Simulating Single-Machine Deployment of a Production Cluster: TiKV Unable to Connect to PD

Note:
This topic has been translated from a Chinese forum by GPT and might contain errors.

Original topic: 单机模拟部署生产集群,TiKV无法连接PD

| username: TiDBer_QYr0vohO

[TiDB Usage Environment] Production Environment / Testing / Poc
Testing
[TiDB Version]
v7.1.0
[Reproduction Path] What operations were performed when the issue occurred
None, single-node deployment of TiDB cluster
[Encountered Issue: Issue Phenomenon and Impact]
When starting the cluster with tiup cluster start, the PD node started successfully, but from the logs, it can be seen that TiKV cannot connect to the PD node.
[Resource Configuration]
[Attachments: Screenshots/Logs/Monitoring]




| username: Billmay表妹 | Original post link

Based on the provided information, it appears that TiKV is unable to connect to the PD node, possibly due to incorrect configuration of the PD node’s IP address or port number. It is recommended to troubleshoot by following these steps:

  1. Confirm whether the IP address and port number of the PD node are correctly configured. You can check the IP address and port number of the PD node using the following command:

    tiup cluster display <cluster-name>
    

    Here, <cluster-name> is the name of your deployed TiDB cluster.

  2. Confirm whether the IP address and port number of the PD node are correctly configured in the TiKV node’s configuration file. You can check the TiKV node’s configuration file using the following command:

    tiup cluster edit-config <cluster-name>
    

    Then find the TiKV node’s configuration file and confirm whether the IP address and port number of the PD node are correct.

  3. If the above two steps are confirmed to be correct, you can try restarting the TiKV node to see if it can connect to the PD node.
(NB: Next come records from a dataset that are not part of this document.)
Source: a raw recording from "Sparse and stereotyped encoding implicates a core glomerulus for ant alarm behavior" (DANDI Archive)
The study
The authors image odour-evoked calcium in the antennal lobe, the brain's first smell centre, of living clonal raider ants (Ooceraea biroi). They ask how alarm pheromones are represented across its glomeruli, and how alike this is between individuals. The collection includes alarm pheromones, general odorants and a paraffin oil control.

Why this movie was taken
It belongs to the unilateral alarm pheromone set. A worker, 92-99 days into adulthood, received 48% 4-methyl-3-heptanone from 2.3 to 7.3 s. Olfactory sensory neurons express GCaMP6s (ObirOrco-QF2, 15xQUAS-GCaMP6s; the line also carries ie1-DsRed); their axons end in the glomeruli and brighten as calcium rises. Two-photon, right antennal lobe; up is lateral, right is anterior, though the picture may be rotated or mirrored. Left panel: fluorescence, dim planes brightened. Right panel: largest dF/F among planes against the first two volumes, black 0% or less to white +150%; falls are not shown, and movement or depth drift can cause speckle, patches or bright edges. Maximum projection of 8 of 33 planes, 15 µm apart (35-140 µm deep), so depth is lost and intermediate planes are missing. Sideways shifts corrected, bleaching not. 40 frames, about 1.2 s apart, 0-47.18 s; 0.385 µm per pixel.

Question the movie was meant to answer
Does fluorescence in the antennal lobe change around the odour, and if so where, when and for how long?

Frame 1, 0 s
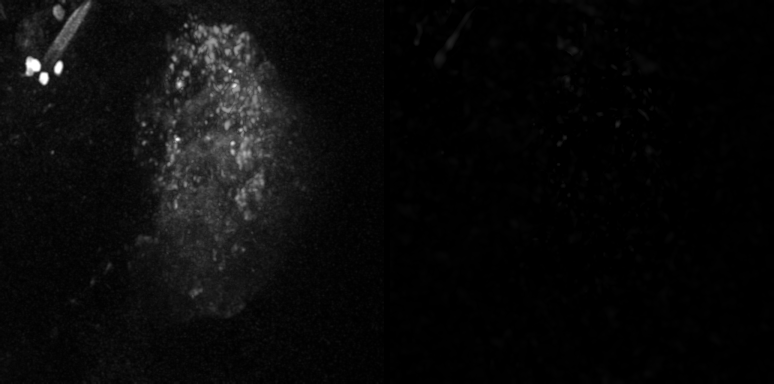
The antennal lobe is waiting at rest, about 2 s before the alarm pheromone arrives. Olfactory sensory neurons in the antenna send axons here, where those expressing the same odorant receptor generally converge on one glomerulus and synapse onto projection neurons and local interneurons. An odour that opens a receptor's Orco-containing channels makes its neurons fire, calcium enters their terminals, and GCaMP6s brightens there, so the signal reports sensory input to the lobe rather than its output. Ants have hundreds of receptors and glomeruli; the test is whether 4-methyl-3-heptanone recruits many of them or just a few.

At this moment the sensory axons and terminals show only resting GCaMP6s fluorescence, which fills an elongated lobe with dense bright puncta toward one end and along its flanks, and a dimmer, more diffuse neuropil toward the other. That unevenness probably reflects indicator level, axon packing and depth rather than ongoing activity. The very bright rounded bodies and the strand outside the lobe lie away from the glomeruli and may be DsRed-marked or autofluorescent tissue. No glomerulus stands out in dF/F, only faint scattered specks, but this volume is part of the baseline, so near-zero change is expected and steady spontaneous firing would be invisible.

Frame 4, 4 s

You can restart the TiKV node using the following command:

    tiup cluster restart <cluster-name> tikv <tikv-index>
    

    Here, <cluster-name> is the name of your deployed TiDB cluster, and <tikv-index> is the index number of the TiKV node, which can be checked using the following command:

    tiup cluster display <cluster-name>
    

    If the TiKV node still cannot connect to the PD node after restarting, you can check the TiKV node’s log file to confirm the specific error information.

| username: TiDBer_QYr0vohO | Original post link

  1. tiup cluster display tidb-test
    PD’s IP and port: 192.168.150.100 2379/2380

  2. tiup cluster edit-config tidb-test
    image

  3. tiup cluster restart is stuck at TiKV. I opened another terminal and used telnet on port 2379, and I can see that PD has started normally.


    image

| username: dockerfile | Original post link

Check the PD logs first to resolve the PD startup issue.

| username: 有猫万事足 | Original post link

I think you should check the firewall settings.

Additionally, the fact that telnet 127.0.0.1 2379 works does not mean that telnet 192.168.150.100 2379 will work. You should try telnet 192.168.150.100 2379 to see if you can connect; it would be more convincing.

| username: TiDB_C罗 | Original post link

Is it possible that the disk space is insufficient?

| username: linnana | Original post link

It is very likely that the firewall is not turned off.

| username: TiDBer_QYr0vohO | Original post link

Okay, thank you. I just tried and it’s not due to the firewall. The port is open after starting PD. I just checked the PD logs and there is a memory-related error: panic: runtime error: invalid memory address or nil pointer dereference.

| username: TiDBer_QYr0vohO | Original post link

Indeed, PD started for a while and then reported an error.

| username: TiDBer_QYr0vohO | Original post link

PD started for a while, then reported an error and exited, causing TiKV to be unable to connect.

| username: TiDBer_QYr0vohO | Original post link

The disk is sufficient.

| username: TiDBer_QYr0vohO | Original post link

Thank you, everyone. It seems like there isn’t enough memory.

| username: Anna | Original post link

Hahaha, from now on, check 1 disk, 2 memory, 3 network, 4 firewall first.

| username: zhanggame1 | Original post link

Memory performance issues are worth checking. Use ‘top’ to see if the memory is fully utilized.

| username: system | Original post link

This topic was automatically closed 60 days after the last reply. New replies are no longer allowed.